第22話 魔素変換炉から出来た布
「縫製工場は……やっぱりやめましょう」
セシリアが言うと、砦の広場にいた全員がうなずいた。
「いくらなんでも、あの布の量はおかしい……。下着からドレスまで量産体制って、戦争でも始める気かよ」
ミリが顔を引きつらせながら呟く。
「では、魔素変換炉を用い、基礎素材から繊維を再構成してみてはいかがでしょう」
すっと手を上げたのはリィナだった。いつものように無表情ながらも、わずかに光る瞳には確信がある。
「布って、魔素で作れるものなのか?」
「可能です。アルケストラ帝国では〈セルリア繊維〉という人工繊維が実用化されていました。魔素と植物性構造因子を組み合わせて生成します」
「……なんか、すごそうだな」
セシリアもミリも目をぱちくりとさせる。
「理論上は、純度の高い魔素があれば問題ありません。ただし、レシピは私の内部データベースに記録されている情報を参考に、現地素材に適応させる必要があります」
「お、おお……わかんないけど、任せるわ、リィナ!」
ユリウスの合図で、魔素変換炉が再起動される。リィナは手際よく炉に魔素流路を接続し、石版のような制御盤に指を滑らせた。
「材料投入。魔素変換開始。分子構造展開……開始しました」
光が走り、炉の内部で何かが編まれていくような音が響く。
十数分後、変換炉から排出されたのは、やわらかな光沢を持つ、真っ白な布だった。
「おぉぉ……」
「すげぇ、ほんとに布になってる!」
セシリアとミリが駆け寄って触れると、それはまるでシルクのようになめらかで、しかも丈夫だった。

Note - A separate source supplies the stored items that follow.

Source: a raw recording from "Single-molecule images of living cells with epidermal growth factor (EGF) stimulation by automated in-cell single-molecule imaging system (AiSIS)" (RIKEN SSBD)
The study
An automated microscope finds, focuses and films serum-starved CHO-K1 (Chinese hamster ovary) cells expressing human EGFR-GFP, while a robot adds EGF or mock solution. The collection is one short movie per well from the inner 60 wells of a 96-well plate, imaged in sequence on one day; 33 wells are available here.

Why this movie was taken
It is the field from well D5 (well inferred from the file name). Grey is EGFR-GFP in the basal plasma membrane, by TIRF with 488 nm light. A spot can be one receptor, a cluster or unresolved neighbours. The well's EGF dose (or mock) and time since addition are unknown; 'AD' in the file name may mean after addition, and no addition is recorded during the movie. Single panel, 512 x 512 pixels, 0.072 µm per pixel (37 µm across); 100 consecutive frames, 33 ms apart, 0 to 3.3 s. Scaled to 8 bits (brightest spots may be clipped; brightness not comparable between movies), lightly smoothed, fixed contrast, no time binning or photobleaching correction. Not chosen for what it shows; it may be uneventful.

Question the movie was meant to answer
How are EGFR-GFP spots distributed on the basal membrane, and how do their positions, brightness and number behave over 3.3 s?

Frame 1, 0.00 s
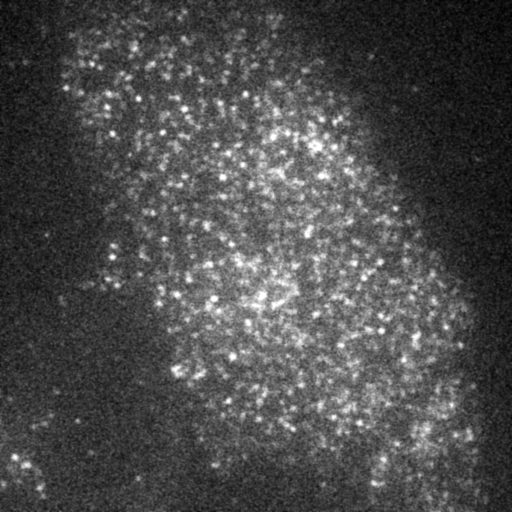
A CHO-K1 cell presses its basal membrane against the glass, displaying human EGFR-GFP, a single-pass receptor tyrosine kinase. CHO cells are known to have little or no EGFR of their own, so the labelled receptors probably make up most of the signalling pool. In other work, unliganded EGFR diffuses as monomers and some preformed dimers; EGF favours dimers and larger clusters whose phosphorylated tails recruit Grb2 and Shc, slows the receptors, and sends many into clathrin-coated pits. The movie asks how the receptors are spread and how they move, brighten or vanish within 3.3 s.

At this moment the receptors cover the whole adherent footprint as hundreds of discrete spots above a diffuse haze, which probably combines fast or unresolved receptors with some fluorescence from deeper in the cell. Spot brightness varies widely: many are faint, while scattered bright ones suggest several receptors together, in clusters, pits or chance overlap. Receptors also concentrate in irregular patches near one cell margin and in a streaky patch in the central footprint, perhaps where membrane is folded, lies closer to the glass, or overlies endosomes. Part of a neighbouring cell carries a few more spots. One frame cannot reveal mobility or whether EGF is bound.

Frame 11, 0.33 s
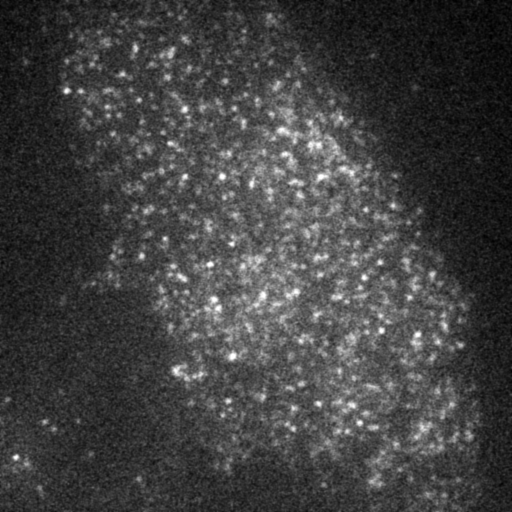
The receptors are sorting into two mobility classes, and brightness goes with the class. About two-thirds of the hundred brightest spots hold position to within roughly 0.17 µm for the whole third of a second, as does the curved cluster at the cell margin. These are probably receptors confined in clathrin-coated pits or clusters, or tethered to the cortex. Among the faintest spots only about one in seven does so, although some of that loss is failed detection rather than movement. At the roughly 0.1–0.4 µm²/s reported for EGFR-GFP in CHO cells (PMC6650801), a receptor would wander about 0.4–0.7 µm, enough to lose its identity in so crowded a membrane.

The haze and central patch have dimmed, and several bright spots have faded. GFP bleaching is the likeliest main cause, since net internalisation should be slight in 0.33 s. The central patch also changes its streaks within tens of milliseconds and breaks into separate spots, which argues against a rigid membrane fold; moving receptors or shifting membrane and vesicles just above it fit better. Immobile spots alone do not show that EGF is bound.

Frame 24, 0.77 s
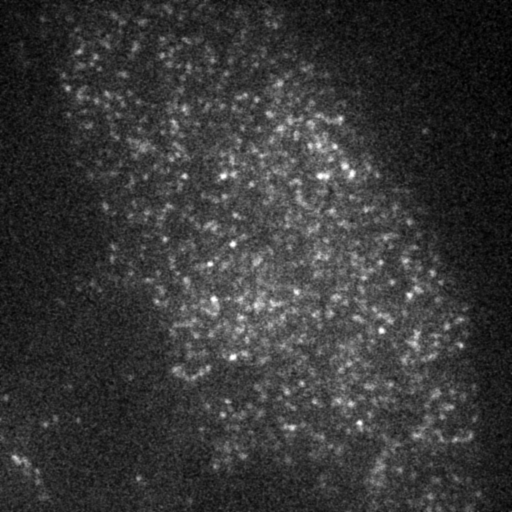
The immobile receptor population is now clearer, because the mobile background and haze keep dimming while about two-thirds of the hundred brightest spots hold position to within a spot width for another 0.44 s. That persistence strengthens the case for confinement, though pits, cortical tethers and stable clusters remain indistinguishable here. Bleaching probably still drives the overall loss.

One pair in the lower central footprint shows how individual sites fade: both members persist to 0.53 s, then one is largely lost by 0.63 s while its neighbour stays. So sharp a loss fits bleaching of one or a few GFPs, or receptor escape, better than gradual internalisation.

In the patch near the cell margin, a few compact spots stand out by 0.63–0.77 s as the surrounding cluster thins, perhaps through receptor encounters or trapping. The curved marginal cluster persists but dims. Receptors also line up along the lower margin and in the neighbouring cell, perhaps on membrane folds or edges. Nothing here reports EGF binding.

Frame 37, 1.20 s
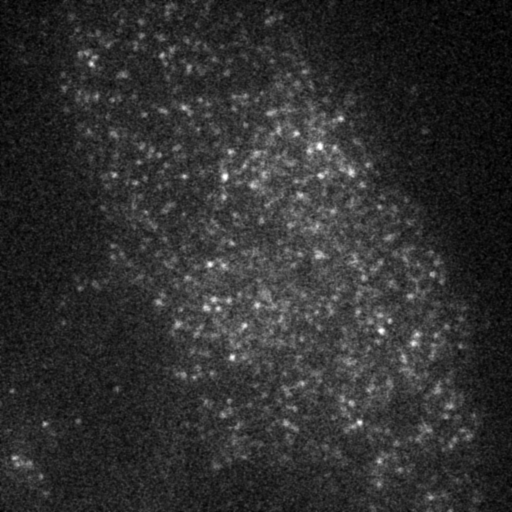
The receptor population keeps exchanging while its most confined sites endure. Most of the brightest spots still occupy the same places after another 0.43 s, although individual sites gain or lose signal. One long-lived spot in the central footprint halves at about 0.90 s, recovers by 0.97 s, drops again to about 40% by 1.13 s and partly returns by 1.20 s, while its neighbour stays. Such reversals fit GFP blinking or receptor exchange better than bleaching alone.

Confinement sites also gain signal. In the patch near the cell margin, a compact spot stands out from about 0.90 s and holds to 1.20 s as spots nearby fade. In the lower central footprint one fixed spot gains two or three close neighbours while itself weakening from about 1.10 s. Mobile receptors are probably arriving and pausing there, since bleaching cannot add signal, though crowding allows chance overlap.

The curved marginal cluster now appears as a row of separate faint spots along the same line, so its receptors probably still share one lasting structure, perhaps a membrane edge, even as individual members come and go.

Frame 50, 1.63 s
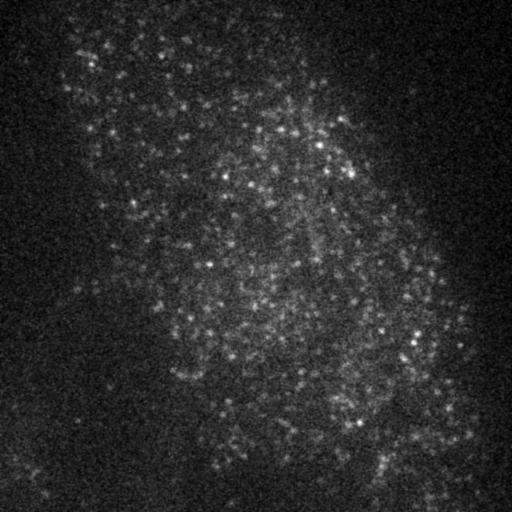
The confined and mobile receptor pools behave as before, but individual sites now say more about their make-up. A bright spot near the margin, one in the central footprint and a close pair farther along the cell hold position throughout. Another fixed spot, bright at 1.20–1.27 s, weakens by 1.33 s, dips to about half at 1.47–1.50 s, then partly recovers in place by 1.63 s. Partial loss without displacement suggests that site held several GFP-tagged receptors, while the recovery points to blinking or exchange as well as bleaching.

A confined site is also lost. In the lower central footprint, the spot that had stayed in place since 0.00 s falls to background by about 1.27 s, as two or more of the neighbours gathered around it disperse or fade by about 1.33 s; one neighbour lingers. Bleaching or escape of the site's last receptors would fit, and the brief gathering did not outlive it. Near the margin, by contrast, a persistent spot acquires a close neighbour from about 1.40–1.50 s, and signal remains concentrated there at 1.63 s. Mobile receptors probably joined or paused beside it, but dimerisation, pit recruitment and simple proximity cannot be distinguished.

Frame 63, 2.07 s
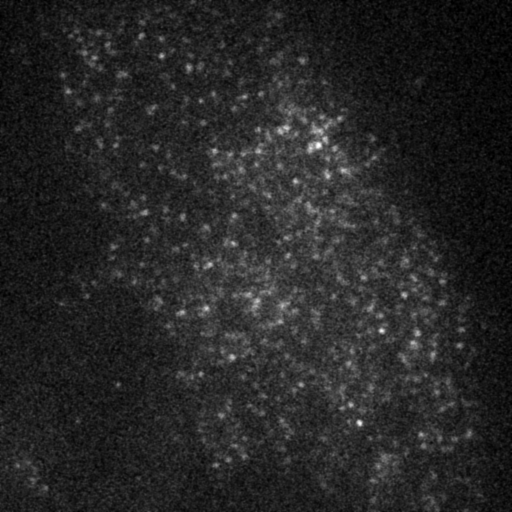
The receptors near the cell margin are gathering more tightly around a confined site, while elsewhere the population keeps dimming. The long-lived bright spot there stays put but weakens by about a third around 1.90–2.03 s; it acquires a close neighbour from about 1.70 s, stands beside a second one at 1.93 s, and by 2.00–2.07 s sits in a small branching group. Mobile receptors are probably pausing beside it, and local membrane shape may help concentrate them. A close bright group farther along the same margin loosens from 1.70 s, so not every such encounter lasts.

Confined sites also fluctuate. The bright central spot weakens sharply at 1.77 s, then partly recovers in place by 1.93 s. This suggests GFP blinking or receptor exchange rather than bleaching alone. Two fixed spots farther along the cell hold throughout.

The curved marginal cluster is again outlined as an arc at 1.63–1.70 s before fragmenting along the same line, which supports a lasting membrane edge that receptors visit.

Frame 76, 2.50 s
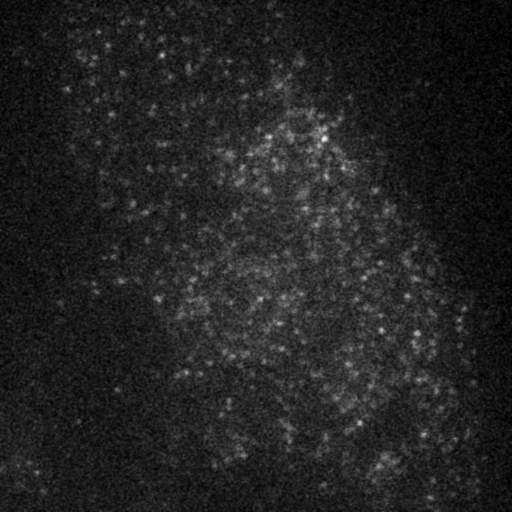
The receptors near the cell margin divide between two neighbouring fixed sites within their patch. The bright site weakens by 2.13 s, then partly recovers, and from about 2.20 to 2.47 s it forms a close pair with a second site roughly 0.6 µm away. By 2.50 s the first has faded to about half and the second is the brightest. Because both were lit at once and neither moved, signal shifted between two sites rather than one cluster travelling; receptors may have exchanged, or GFPs at the first may have bleached or blinked. Local membrane shape probably keeps this patch enriched.

A site at the opposite edge brightens at 2.13 s, stays there to about 2.43 s, then fades: probably receptors pausing for some 0.3 s, too brief for a typical pit to mature and internalise.

Elsewhere confinement persists. The brightest fixed spot in the lower footprint stays put but is clearly dimmer by 2.47–2.50 s, which could be blinking, exchange or loss of some fluorescent GFPs. The looser central groups disperse within about 0.1–0.2 s.

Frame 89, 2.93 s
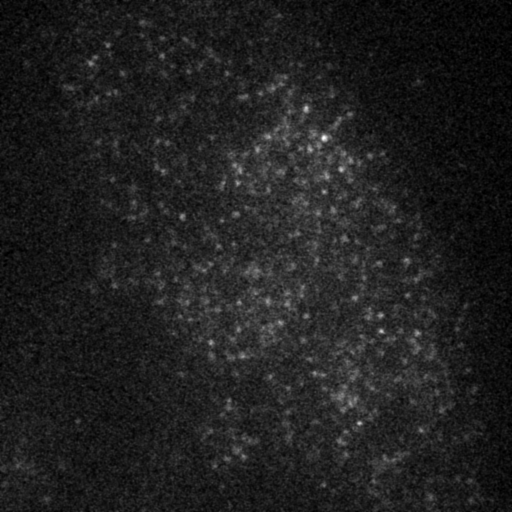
The receptors at the margin-patch site that was brightest at 2.50 s stay confined: the spot, lit since about 2.20 s, holds position to within about a spot width for the full 0.43 s, gains signal and remains the brightest at 2.93 s. Its older neighbour stays weak. A pit, stable cluster or cortical tether would each fit. Farther along this margin, another site brightens at 2.57–2.63 s, weakens, then returns in nearly the same place by 2.80 s and again at 2.93 s, suggesting repeated receptor visits or GFP blinking.

The fixed spot in the lower footprint that had just dimmed brightens at 2.57 s, weakens by 2.73 s and is still detectable at 2.93 s, so its fluctuations are not bleaching alone. Receptors nearby form a loose group from 2.80 s that lasts to 2.93 s, too briefly to separate trapping from chance crowding. Many fainter spots away from these sites continue to dim, probably through bleaching. None of this reports whether EGF is bound.

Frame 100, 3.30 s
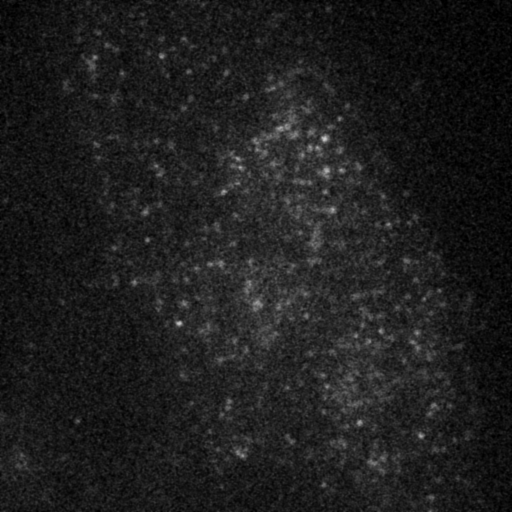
Receptors keep returning to confined sites up to the end of the movie. In the margin patch, the brightest site holds position for another 0.37 s, about 1.1 s in all. Its neighbour roughly 0.6 µm away, which was the bright site at 1.63 s and had faded almost completely by 3.03 s, lights up again in the same place, peaking at 3.17 s and weakening by 3.30 s. Receptors probably revisited a standing trap there, though GFP recovery would look the same.

At the edge of the lower central footprint, a new compact spot appears by about 3.17 s and brightens in place through 3.30 s. Bleaching cannot add signal, so receptors probably arrived and became confined, though GFP recovery or vesicle delivery could look the same. A site nearer the centre brightens for only about 0.15–0.2 s before fading. Between these areas, an elongated patch emerges from 3.00 s and persists, where a fainter streak stood at about 1.4–1.65 s: perhaps a membrane ridge or a receptor-carrying compartment just above.

Overall, the movie supports confined sites amid rapidly exchanging receptors, with probable bleaching. It cannot distinguish EGF from mock treatment.

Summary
The adherent CHO-K1 cell displays EGFR-GFP across its basal membrane. Most receptors probably diffuse and meet only briefly, while others stay confined, whether in clathrin-coated pits, clusters or cortical tethers. At 0.00 s nearly 500 spots stood above a haze. Over the first 0.33 s about two-thirds of the hundred brightest held position, but only about one in seven of the faintest. Roughly 45 of the first frame's sites carry a spot in at least four-fifths of all frames, including two in the lower footprint. Other fixed sites lost, recovered or gained signal, consistent with bleaching, blinking and receptor exchange. Near one margin, two fixed sites about 0.6 µm apart took turns: one was bright around 1.63 s, faded by 2.50 s and lit again at 3.17 s; the other held from about 2.20 to 3.30 s. A curved marginal cluster kept one line, as an arc or a row of spots, to about 2.7 s before fading. Haze and spot brightness fell throughout, probably mainly by bleaching. No internalisation event was identifiable, and nothing reports EGF binding.

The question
The movie answers this partly. Distribution is clear: receptors span the footprint unevenly, with a lasting enriched patch near one margin (0.00 to 3.30 s). Position is clear for the fixed spots: about 35% of all detectable spots stayed within 0.17 µm over the first 0.33 s, against about 5% expected for a single match by chance. That is a fraction of spots, not receptors, because the haze is not counted, and I have no diffusion coefficient for the mobile pool. Spots vary in brightness and some recover in place (1.77 to 1.93 s), but receptor number per spot is unknown, and the brightest are clipped early on. Cell signal falls to about 37% by 3.30 s. Spots above a fixed brightness become far fewer, whereas those standing out from the local fluctuations fall only from about 490 to 420 (some of these will be noise), so sites dim more than they vanish. Off-cell background also darkens, to about 47%, so not all the dimming is receptor loss. EGF and mock treatment cannot be distinguished.

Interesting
1. The margin patch keeps about 41% of its signal, while the membrane toward the opposite edge keeps about 33%. Receptors may be trapped or resupplied there, or the membrane may simply sit closer to the glass. The modest difference is fairly sure, the cause is not. A membrane dye beside EGFR would test geometry; bleaching the patch alone would test resupply.

2. Receptors form arcs and rows. Some are brief, such as the patch's ring at 2.50 s and rows at 3.30 s; the curved line at the margin lasts more than 2 s while its spots change. They may follow ruffles, adhesion borders or actin; chance alignment is possible for the brief ones. Confidence is low. Imaging actin and paxillin, then disrupting actin, would test it.

3. A faint spot in the gap between the cells stays put from first frame to last, while another close by wanders over about 1.5 µm between roughly 0.9 and 2.6 s. The wanderer suggests that some membrane may cross the gap; the fixed one could be a receptor in it, a remnant or a particle on the glass, so some "confined receptors" may be glass-bound. The contrast in behaviour is fairly sure, the identities unknown. Untransfected cells, bare glass and clathrin co-imaging would help.

「これは……下着からワンピース、フード付きのコートまで、用途に応じた布地が生成可能です」
「なにその万能ぶり!? 優秀すぎない!?」
ミリが叫ぶが、リィナはほんの少し、得意げに胸を張っていた。彼女の中のアルケストラ帝国の技術が、いま再び形となったのだ。
「これで、ようやくちゃんとした服が……!」
「……もう、デザインはリィナには任せないけどね」
セシリアが小声で付け加えたが、誰も聞いてはいなかった。